For creating a simple outline, the easiest choice is Auto, which you turn on with Shift-H. Auto automatically smooths out the curve coming in and out of the spline. So we'll turn on Auto with Shift H.

Control-Left Click creates an additional control vertex, so you can make a shape from an outline. We'll make the face part of the mask first. Then we'll cut out the eyes and the mouth. We'll add more splines to the curve. You can use the handles to control the shape of the curve. You can select a vertex, in which case the handles are selected as well. You can control the curve path through the handles as well.

When you're done with the outline, and you want to close the curve, select a vertex and press the C key. The curve then closes.

You can create straight line handles easily. Select two adjacent vertices and press the V key. V is for Vector. This makes the curve become a straight line. Press Ctrl-Z to undo this because our mask doesn't have straight lines. Frequently, you will have to model an object, such as a wineglass, that is a mixture of straight lines and curves.

You can still edit the face and add more depth to it.

By default, you control the curve in 2D space. You can't move it in 3D space unless you go to the Curve and Surfaces panel and switch on the 3D button. Then you can grab one of the control vertices and move it in 3D space.

We can also make the mask 3D. Turn on the 3D button and you will see perpendicular lines, like a porcupine, jutting out of the curve. You can extend the curve into 3D if you want.

Now we'll add two eyes, which will be Bezier circles. Do Space-Add-Curve-Bezier Circle. Scale down the circle and press the G key to move it to where the left eye should be. Note that there's a hole cut out of the face for the eye. Press Shift-D to duplicate the circle. Press the G key and position the second circle to where the right eye should be.

Let's make the mouth using another Bezier curve. Do Space, Add-Curve-Bezier Curve. Press Shift-H to go into Auto mode. Add vertices - CTRL-Left Click - until the shape of the mouth looks right. Then press C to close the curve. Select the vertices of the inner circle, press the S key to scale the mouth. Go into object mode.

The Bezier patch is 2D. Let's extrude the mask to give it some depth. As you increase the Extrude value, the mask gets thicker. You can also bevel the mask to round out the edges. The mask can still be edited as you go.

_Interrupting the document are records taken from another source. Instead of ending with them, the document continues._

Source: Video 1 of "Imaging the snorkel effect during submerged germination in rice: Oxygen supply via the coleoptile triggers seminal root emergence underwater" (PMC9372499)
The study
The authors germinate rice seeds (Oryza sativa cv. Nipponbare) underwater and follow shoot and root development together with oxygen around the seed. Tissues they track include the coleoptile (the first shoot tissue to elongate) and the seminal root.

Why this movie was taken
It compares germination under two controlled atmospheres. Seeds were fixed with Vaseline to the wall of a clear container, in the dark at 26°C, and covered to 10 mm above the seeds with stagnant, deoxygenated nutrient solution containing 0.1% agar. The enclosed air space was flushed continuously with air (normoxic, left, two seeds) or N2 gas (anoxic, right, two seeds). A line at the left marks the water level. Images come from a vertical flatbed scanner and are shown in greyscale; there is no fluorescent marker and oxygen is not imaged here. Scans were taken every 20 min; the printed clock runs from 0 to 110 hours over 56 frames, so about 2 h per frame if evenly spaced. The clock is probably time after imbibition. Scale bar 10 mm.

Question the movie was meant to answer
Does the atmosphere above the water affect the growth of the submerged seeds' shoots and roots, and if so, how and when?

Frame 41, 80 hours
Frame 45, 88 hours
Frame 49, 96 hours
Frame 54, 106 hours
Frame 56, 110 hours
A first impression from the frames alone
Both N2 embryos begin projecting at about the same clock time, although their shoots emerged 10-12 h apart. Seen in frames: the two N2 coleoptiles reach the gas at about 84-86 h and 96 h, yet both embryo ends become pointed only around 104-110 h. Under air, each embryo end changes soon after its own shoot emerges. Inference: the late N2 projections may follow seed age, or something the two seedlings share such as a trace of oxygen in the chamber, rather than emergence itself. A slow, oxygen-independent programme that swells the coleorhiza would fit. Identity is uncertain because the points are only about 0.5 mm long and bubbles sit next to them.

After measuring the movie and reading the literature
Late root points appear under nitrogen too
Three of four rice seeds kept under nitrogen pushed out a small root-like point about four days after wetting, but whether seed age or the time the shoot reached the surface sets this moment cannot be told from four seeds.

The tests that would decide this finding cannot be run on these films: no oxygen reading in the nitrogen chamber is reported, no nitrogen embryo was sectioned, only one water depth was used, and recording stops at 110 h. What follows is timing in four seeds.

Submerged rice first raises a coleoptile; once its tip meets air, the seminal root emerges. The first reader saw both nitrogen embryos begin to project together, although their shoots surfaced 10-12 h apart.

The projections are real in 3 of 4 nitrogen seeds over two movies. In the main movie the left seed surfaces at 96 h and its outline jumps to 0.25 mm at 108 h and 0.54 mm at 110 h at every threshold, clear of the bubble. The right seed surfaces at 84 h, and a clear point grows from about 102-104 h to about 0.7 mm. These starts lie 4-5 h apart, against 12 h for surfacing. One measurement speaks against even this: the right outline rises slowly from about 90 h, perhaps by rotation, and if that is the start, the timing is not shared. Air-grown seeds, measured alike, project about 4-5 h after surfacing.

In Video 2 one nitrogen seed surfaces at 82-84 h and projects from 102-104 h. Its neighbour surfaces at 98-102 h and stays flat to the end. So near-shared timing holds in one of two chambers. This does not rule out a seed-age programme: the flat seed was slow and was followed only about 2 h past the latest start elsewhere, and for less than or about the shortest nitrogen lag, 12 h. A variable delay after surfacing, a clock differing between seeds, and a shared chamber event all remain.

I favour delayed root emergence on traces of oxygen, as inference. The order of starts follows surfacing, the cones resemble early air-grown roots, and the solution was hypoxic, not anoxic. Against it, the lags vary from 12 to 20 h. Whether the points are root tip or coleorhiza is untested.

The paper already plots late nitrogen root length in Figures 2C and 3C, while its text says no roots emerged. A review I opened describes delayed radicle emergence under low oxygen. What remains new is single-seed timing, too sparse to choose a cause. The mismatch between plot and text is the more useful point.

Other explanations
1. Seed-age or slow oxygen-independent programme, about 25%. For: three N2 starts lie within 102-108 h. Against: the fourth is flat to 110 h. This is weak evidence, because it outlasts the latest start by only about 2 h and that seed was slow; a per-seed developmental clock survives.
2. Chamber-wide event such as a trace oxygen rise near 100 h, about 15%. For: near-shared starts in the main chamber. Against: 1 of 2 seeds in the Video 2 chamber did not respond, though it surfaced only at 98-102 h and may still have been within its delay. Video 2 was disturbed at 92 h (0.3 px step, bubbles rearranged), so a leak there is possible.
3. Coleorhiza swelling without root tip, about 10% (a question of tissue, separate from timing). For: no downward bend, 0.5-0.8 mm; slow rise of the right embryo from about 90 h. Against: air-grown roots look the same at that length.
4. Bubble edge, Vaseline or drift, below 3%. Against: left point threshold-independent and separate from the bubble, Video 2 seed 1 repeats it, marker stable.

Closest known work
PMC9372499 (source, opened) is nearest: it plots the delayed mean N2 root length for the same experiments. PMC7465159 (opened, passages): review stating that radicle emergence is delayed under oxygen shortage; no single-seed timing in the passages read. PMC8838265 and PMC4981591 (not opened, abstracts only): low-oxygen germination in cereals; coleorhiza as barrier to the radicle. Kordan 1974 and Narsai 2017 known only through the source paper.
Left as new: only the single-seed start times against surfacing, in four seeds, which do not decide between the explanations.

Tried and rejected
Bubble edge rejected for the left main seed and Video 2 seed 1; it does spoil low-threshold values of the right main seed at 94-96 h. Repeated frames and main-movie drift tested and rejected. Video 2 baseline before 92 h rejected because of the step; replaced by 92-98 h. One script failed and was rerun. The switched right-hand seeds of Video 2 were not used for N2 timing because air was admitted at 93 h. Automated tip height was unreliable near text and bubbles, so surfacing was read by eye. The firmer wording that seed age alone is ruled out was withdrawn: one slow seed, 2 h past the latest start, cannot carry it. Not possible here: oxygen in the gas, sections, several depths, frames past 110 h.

It's time to turn our mask into a mesh object. To do this, tab out of edit mode, and to convert it, do Alt-C to convert to a mesh. From there, all the mesh functions are available. We'll smooth it and add a subsurf modifier. We can do a lot more, in fact, such as changing to face mode and extruding some faces to create a nose, or grabbing some faces and moving them.

To sum up, working with curves is a powerful addition to your modeling arsenal. If you can visualize your object from a curved outline, using curves, including Bezier curves, is a powerful way to create a Blender object from your outline.